Inmate sentenced out of Putnam County victim in apparent Plainfield homicide

Thursday, December 15, 2016

PLAINFIELD -- A 48-year-old former Putnam County man died early Thursday of injuries suffered in an apparent altercation at the Plainfield Correctional Facility.

Curtis Cash

The death of inmate Curtis E. Cash, formerly of Bainbridge and Indianapolis, is being treated as a homicide by the facility, authorities said.

Prison officials said Cash was found in his cell shortly after 6 a.m., reportedly in respiratory distress from an apparent physical altercation. Staff at the facility initiated life-saving procedures until emergency medical personnel could arrive.

Cash was transported to Hendricks Regional Health in Danville and later transferred to Methodist Hospital, where he was pronounced dead by the Marion County coroner at 1:13 p.m.

"We have word of some sort of head injury ... blunt-force trauma to the head," Plainfield Correctional Facility public information officer Ray Kinison told the Banner Graphic. "At this time we don't know what all his injuries were."

Authorities have persons of interest being looked at, Kinison also confirmed, stopping short of naming suspects. Likewise, no motive has yet been identified in the case.

Cash had been sentenced out of Putnam County for a 2010 burglary.

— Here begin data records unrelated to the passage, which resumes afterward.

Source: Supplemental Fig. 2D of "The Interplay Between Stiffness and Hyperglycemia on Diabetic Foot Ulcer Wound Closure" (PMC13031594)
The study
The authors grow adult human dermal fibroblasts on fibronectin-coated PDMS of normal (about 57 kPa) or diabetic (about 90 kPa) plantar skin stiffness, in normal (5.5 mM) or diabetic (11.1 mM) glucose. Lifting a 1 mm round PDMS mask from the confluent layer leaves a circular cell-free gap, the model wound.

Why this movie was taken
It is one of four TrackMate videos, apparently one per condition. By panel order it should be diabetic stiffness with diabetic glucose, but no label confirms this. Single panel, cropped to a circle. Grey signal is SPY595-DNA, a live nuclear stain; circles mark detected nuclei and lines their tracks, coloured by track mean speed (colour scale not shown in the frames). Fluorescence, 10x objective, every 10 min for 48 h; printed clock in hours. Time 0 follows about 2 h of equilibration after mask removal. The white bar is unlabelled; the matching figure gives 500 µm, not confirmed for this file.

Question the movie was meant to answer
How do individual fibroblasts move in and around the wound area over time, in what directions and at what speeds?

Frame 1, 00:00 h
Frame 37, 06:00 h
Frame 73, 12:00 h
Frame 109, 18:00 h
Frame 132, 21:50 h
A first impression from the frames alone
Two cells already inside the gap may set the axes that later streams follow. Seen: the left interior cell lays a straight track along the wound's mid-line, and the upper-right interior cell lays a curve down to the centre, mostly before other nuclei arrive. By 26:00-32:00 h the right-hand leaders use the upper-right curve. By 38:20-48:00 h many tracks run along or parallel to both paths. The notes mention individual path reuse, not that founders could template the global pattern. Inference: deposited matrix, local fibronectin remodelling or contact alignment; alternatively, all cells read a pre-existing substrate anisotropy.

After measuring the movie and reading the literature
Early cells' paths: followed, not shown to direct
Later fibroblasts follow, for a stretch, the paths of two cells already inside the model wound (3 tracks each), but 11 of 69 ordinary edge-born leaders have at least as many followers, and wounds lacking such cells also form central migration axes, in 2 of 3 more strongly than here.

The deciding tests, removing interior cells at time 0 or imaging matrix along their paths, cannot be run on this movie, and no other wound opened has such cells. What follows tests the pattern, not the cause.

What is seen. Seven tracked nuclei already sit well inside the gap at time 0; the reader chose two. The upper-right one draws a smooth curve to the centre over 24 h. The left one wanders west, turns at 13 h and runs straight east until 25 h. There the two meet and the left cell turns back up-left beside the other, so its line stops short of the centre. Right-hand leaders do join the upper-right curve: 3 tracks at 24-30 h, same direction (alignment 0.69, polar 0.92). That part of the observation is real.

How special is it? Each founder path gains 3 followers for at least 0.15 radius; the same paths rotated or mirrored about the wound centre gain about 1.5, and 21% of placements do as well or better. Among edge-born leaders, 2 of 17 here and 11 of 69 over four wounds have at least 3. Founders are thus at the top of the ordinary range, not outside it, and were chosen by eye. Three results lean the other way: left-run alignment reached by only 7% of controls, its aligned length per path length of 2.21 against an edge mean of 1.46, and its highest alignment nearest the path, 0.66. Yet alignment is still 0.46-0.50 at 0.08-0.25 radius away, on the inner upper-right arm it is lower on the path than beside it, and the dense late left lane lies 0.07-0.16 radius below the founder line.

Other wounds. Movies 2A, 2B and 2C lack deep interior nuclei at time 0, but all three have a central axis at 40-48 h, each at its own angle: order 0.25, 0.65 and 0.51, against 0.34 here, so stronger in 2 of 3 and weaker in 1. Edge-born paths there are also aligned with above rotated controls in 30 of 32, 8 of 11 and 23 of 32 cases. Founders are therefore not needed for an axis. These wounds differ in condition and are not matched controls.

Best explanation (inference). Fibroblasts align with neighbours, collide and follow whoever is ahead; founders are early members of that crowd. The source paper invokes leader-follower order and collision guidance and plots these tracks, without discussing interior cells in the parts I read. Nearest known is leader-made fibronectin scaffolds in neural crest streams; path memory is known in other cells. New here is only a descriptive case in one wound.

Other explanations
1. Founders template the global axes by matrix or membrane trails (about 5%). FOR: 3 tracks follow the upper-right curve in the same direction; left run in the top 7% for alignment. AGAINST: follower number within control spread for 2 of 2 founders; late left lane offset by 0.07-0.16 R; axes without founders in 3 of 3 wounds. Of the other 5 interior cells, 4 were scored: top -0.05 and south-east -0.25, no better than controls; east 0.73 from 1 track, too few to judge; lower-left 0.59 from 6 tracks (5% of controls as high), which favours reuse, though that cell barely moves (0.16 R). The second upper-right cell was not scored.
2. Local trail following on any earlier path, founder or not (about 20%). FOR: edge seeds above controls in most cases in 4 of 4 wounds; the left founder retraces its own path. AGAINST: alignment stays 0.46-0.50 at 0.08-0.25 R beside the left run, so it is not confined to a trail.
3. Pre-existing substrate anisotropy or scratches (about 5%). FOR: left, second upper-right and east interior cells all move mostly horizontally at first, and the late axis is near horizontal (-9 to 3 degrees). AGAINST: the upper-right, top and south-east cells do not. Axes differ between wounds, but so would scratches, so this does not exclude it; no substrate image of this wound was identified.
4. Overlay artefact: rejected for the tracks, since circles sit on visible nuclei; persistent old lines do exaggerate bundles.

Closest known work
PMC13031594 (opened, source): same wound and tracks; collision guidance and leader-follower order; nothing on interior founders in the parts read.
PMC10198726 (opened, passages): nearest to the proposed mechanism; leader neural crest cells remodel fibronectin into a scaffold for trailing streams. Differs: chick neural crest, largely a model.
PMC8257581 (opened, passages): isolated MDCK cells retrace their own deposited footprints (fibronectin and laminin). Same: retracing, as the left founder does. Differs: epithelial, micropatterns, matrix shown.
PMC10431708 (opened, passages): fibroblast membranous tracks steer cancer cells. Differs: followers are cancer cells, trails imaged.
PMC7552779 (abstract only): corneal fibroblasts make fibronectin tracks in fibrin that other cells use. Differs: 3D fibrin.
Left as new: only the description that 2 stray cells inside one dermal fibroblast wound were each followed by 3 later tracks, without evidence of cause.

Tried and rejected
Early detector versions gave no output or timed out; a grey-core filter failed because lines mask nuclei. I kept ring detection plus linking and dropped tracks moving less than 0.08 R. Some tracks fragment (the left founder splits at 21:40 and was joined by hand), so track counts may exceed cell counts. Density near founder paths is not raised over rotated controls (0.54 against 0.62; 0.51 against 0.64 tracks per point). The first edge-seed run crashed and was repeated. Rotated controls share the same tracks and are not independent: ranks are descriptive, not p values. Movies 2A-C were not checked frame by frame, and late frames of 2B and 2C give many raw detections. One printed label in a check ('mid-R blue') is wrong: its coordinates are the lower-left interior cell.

He carried a projected Department of Correction release date of May 5, 2018.

In July 14, 2010 plea agreement, Cash pleaded guilty to a Class B felony count of burglary and the state dismissed an accompanying felony theft charge.

Putnam Circuit Court Judge Matt Headley sentenced Cash -- who was residing in Bainbridge at the time according to court records -- to 18 years in the Indiana Department of Correction with 12 years executed and six years suspended.

Thursday's potential homicide remains under investigation by the Plainfield facility's Information and Intelligence Office and the Indiana State Police. An autopsy and toxicology testing will be conducted by the Marion County coroner.

Cash was not known to have been involved in any prior physical altercations, Public information officer Kinison said, "nothing violent, nothing out of the ordinary."

Kinison said a violent death "is a very rare occurrence" at the facility, which opened in 1964 as a medium-security unit.

Employed at the Plainfield facility for 10 years, Kinison said no such prior inmate deaths have occurred during that time.

"We are a medical facility, so we have inmates that have passed from natural causes," he noted, "but nothing has occurred of a violent nature for many years."

The Plainfield facility is currently overseen by Supt. Stanley Knight, former head of the Putnamville Correctional Facility.